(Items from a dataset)
----

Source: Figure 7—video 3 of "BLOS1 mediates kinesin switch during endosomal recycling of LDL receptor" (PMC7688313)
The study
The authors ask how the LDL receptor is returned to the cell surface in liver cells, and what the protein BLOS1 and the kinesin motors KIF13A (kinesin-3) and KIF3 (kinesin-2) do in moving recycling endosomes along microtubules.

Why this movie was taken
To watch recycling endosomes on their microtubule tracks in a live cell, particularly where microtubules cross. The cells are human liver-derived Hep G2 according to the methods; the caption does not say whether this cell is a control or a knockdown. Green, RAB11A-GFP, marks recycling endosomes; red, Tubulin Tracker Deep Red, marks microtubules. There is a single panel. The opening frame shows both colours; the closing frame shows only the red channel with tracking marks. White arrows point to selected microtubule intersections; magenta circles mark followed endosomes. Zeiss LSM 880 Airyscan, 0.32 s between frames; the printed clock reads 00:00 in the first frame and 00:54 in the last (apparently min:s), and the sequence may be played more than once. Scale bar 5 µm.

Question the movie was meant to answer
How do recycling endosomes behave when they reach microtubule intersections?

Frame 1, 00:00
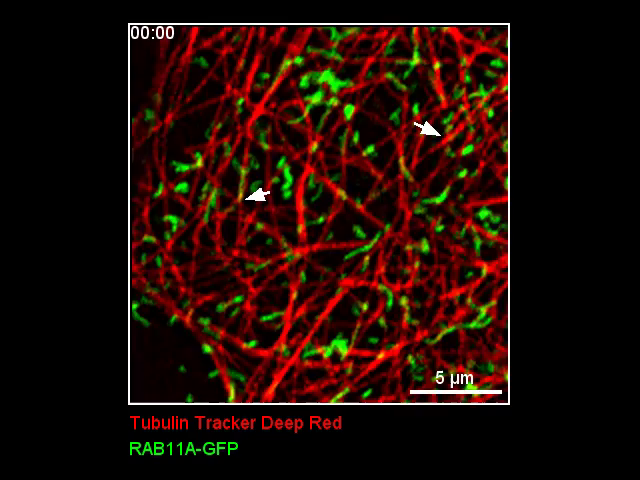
Recycling endosomes in this liver-derived cell are spread through a dense microtubule mesh, so cargo moving any distance will meet crossings every micrometre or two. RAB11A, the GTPase on their membranes, helps recruit the machinery that returns internalised receptors, here the LDL receptor, to the surface. Kinesins generally walk toward microtubule plus ends, often peripheral in such cells, while dynein pulls the other way. The study asks how KIF13A and KIF3, with BLOS1, share this work; neither the motors nor the receptor is labelled here.

At a crossing, motors on one endosome can engage both tracks, so it might pass, pause, switch or reverse. In other systems, the outcome depends on which motors are engaged and on the spacing between filaments.

At this moment RAB11A membranes are small puncta, tubules up to about 2 µm long, and a few larger clusters, probably several endosomes packed together. Many tubules lie along microtubules, including one leading to an arrowed intersection, consistent with attachment and perhaps stretching by motors. Others show no obvious track, although faint or out-of-plane microtubules could be missed. Single microtubules and thicker, probably bundled tracks run in many directions. One still image cannot tell moving endosomes from tethered ones, or reveal track polarity.

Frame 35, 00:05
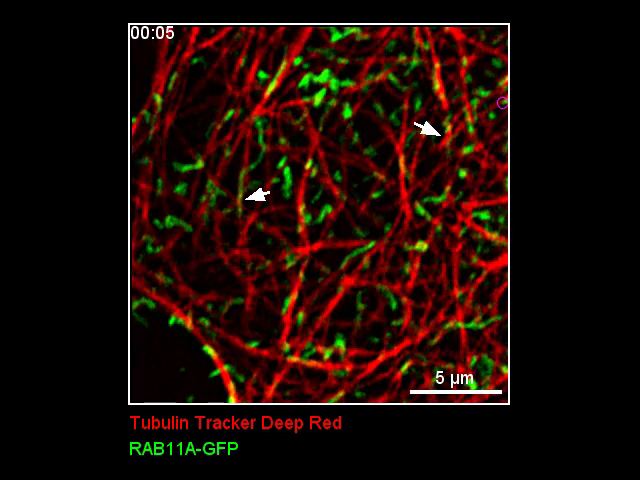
Some recycling endosomes are being drawn out along microtubules while others barely move, so RAB11A membranes differ in how strongly they are pulled or held. At the left arrowed intersection, the short tubule becomes part of a thin, winding RAB11A profile about 5 µm long, whose lower tip ends about 1 µm beyond the crossing. Motors at the tip probably carried it through while the rest trailed, although two tubules lined up end to end could look the same. Another long tubule near the lower right straightens and lengthens, consistent with tension from motors.

In contrast, the central tubule beside a track junction and much of the upper cluster stay nearly in place, as expected if they are tethered or pulled by opposing motors. Several microtubules also seem to bend or shift, but focus drifts slowly from about 00:04, so much of that apparent movement may be filaments entering and leaving the focal plane. The authors have just begun following an endosome at the right edge; its behaviour is not yet shown.

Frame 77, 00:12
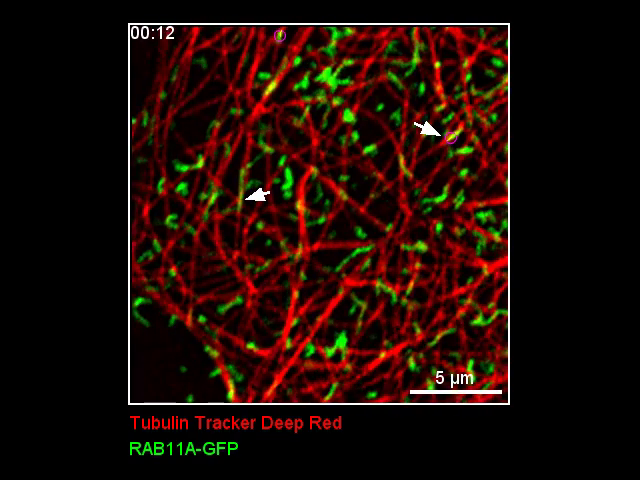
A recycling endosome makes a directed run along a microtubule and then stalls at the right arrowed intersection, the first followed approach to a crossing in this movie. It covers about 3.4 µm from the right edge, at about 0.8 µm/s at first, then slowing to about 0.6 µm/s over the last micrometre. By 00:12 it has stopped, after slipping back about 0.2 µm, and lies as a rod about 1 µm long on its track with its leading tip at the crossing. The fast, straight phase fits processive motor transport. The authors' labelled copy of this recording puts the cell periphery on the side the endosome is heading for, so a kinesin is the likelier motor if plus ends point outward here, as they often do; the motor itself is not labelled. The stall probably means that the crossing filament obstructs it or that motors engage both tracks and pull against each other.

At the left intersection, the RAB11A tubule remains aligned with its track but its tip has not advanced, so it too appears held there. Its winding upper part is now less continuous, through separation or a change of focus.

The upper cluster remains anchored while nearby microtubules seem to rearrange, partly through focus. A second endosome is now being followed at the upper edge, without yet reaching a marked crossing.

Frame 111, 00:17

----

● Activity
Return the data above in its exact wording, with none of the pictures.

● Task output
Source: Figure 7—video 3 of "BLOS1 mediates kinesin switch during endosomal recycling of LDL receptor" (PMC7688313)
The study
The authors ask how the LDL receptor is returned to the cell surface in liver cells, and what the protein BLOS1 and the kinesin motors KIF13A (kinesin-3) and KIF3 (kinesin-2) do in moving recycling endosomes along microtubules.

Why this movie was taken
To watch recycling endosomes on their microtubule tracks in a live cell, particularly where microtubules cross. The cells are human liver-derived Hep G2 according to the methods; the caption does not say whether this cell is a control or a knockdown. Green, RAB11A-GFP, marks recycling endosomes; red, Tubulin Tracker Deep Red, marks microtubules. There is a single panel. The opening frame shows both colours; the closing frame shows only the red channel with tracking marks. White arrows point to selected microtubule intersections; magenta circles mark followed endosomes. Zeiss LSM 880 Airyscan, 0.32 s between frames; the printed clock reads 00:00 in the first frame and 00:54 in the last (apparently min:s), and the sequence may be played more than once. Scale bar 5 µm.

Question the movie was meant to answer
How do recycling endosomes behave when they reach microtubule intersections?

Frame 1, 00:00
Recycling endosomes in this liver-derived cell are spread through a dense microtubule mesh, so cargo moving any distance will meet crossings every micrometre or two. RAB11A, the GTPase on their membranes, helps recruit the machinery that returns internalised receptors, here the LDL receptor, to the surface. Kinesins generally walk toward microtubule plus ends, often peripheral in such cells, while dynein pulls the other way. The study asks how KIF13A and KIF3, with BLOS1, share this work; neither the motors nor the receptor is labelled here.

At a crossing, motors on one endosome can engage both tracks, so it might pass, pause, switch or reverse. In other systems, the outcome depends on which motors are engaged and on the spacing between filaments.

At this moment RAB11A membranes are small puncta, tubules up to about 2 µm long, and a few larger clusters, probably several endosomes packed together. Many tubules lie along microtubules, including one leading to an arrowed intersection, consistent with attachment and perhaps stretching by motors. Others show no obvious track, although faint or out-of-plane microtubules could be missed. Single microtubules and thicker, probably bundled tracks run in many directions. One still image cannot tell moving endosomes from tethered ones, or reveal track polarity.

Frame 35, 00:05
Some recycling endosomes are being drawn out along microtubules while others barely move, so RAB11A membranes differ in how strongly they are pulled or held. At the left arrowed intersection, the short tubule becomes part of a thin, winding RAB11A profile about 5 µm long, whose lower tip ends about 1 µm beyond the crossing. Motors at the tip probably carried it through while the rest trailed, although two tubules lined up end to end could look the same. Another long tubule near the lower right straightens and lengthens, consistent with tension from motors.

In contrast, the central tubule beside a track junction and much of the upper cluster stay nearly in place, as expected if they are tethered or pulled by opposing motors. Several microtubules also seem to bend or shift, but focus drifts slowly from about 00:04, so much of that apparent movement may be filaments entering and leaving the focal plane. The authors have just begun following an endosome at the right edge; its behaviour is not yet shown.

Frame 77, 00:12
A recycling endosome makes a directed run along a microtubule and then stalls at the right arrowed intersection, the first followed approach to a crossing in this movie. It covers about 3.4 µm from the right edge, at about 0.8 µm/s at first, then slowing to about 0.6 µm/s over the last micrometre. By 00:12 it has stopped, after slipping back about 0.2 µm, and lies as a rod about 1 µm long on its track with its leading tip at the crossing. The fast, straight phase fits processive motor transport. The authors' labelled copy of this recording puts the cell periphery on the side the endosome is heading for, so a kinesin is the likelier motor if plus ends point outward here, as they often do; the motor itself is not labelled. The stall probably means that the crossing filament obstructs it or that motors engage both tracks and pull against each other.

At the left intersection, the RAB11A tubule remains aligned with its track but its tip has not advanced, so it too appears held there. Its winding upper part is now less continuous, through separation or a change of focus.

The upper cluster remains anchored while nearby microtubules seem to rearrange, partly through focus. A second endosome is now being followed at the upper edge, without yet reaching a marked crossing.

Frame 111, 00:17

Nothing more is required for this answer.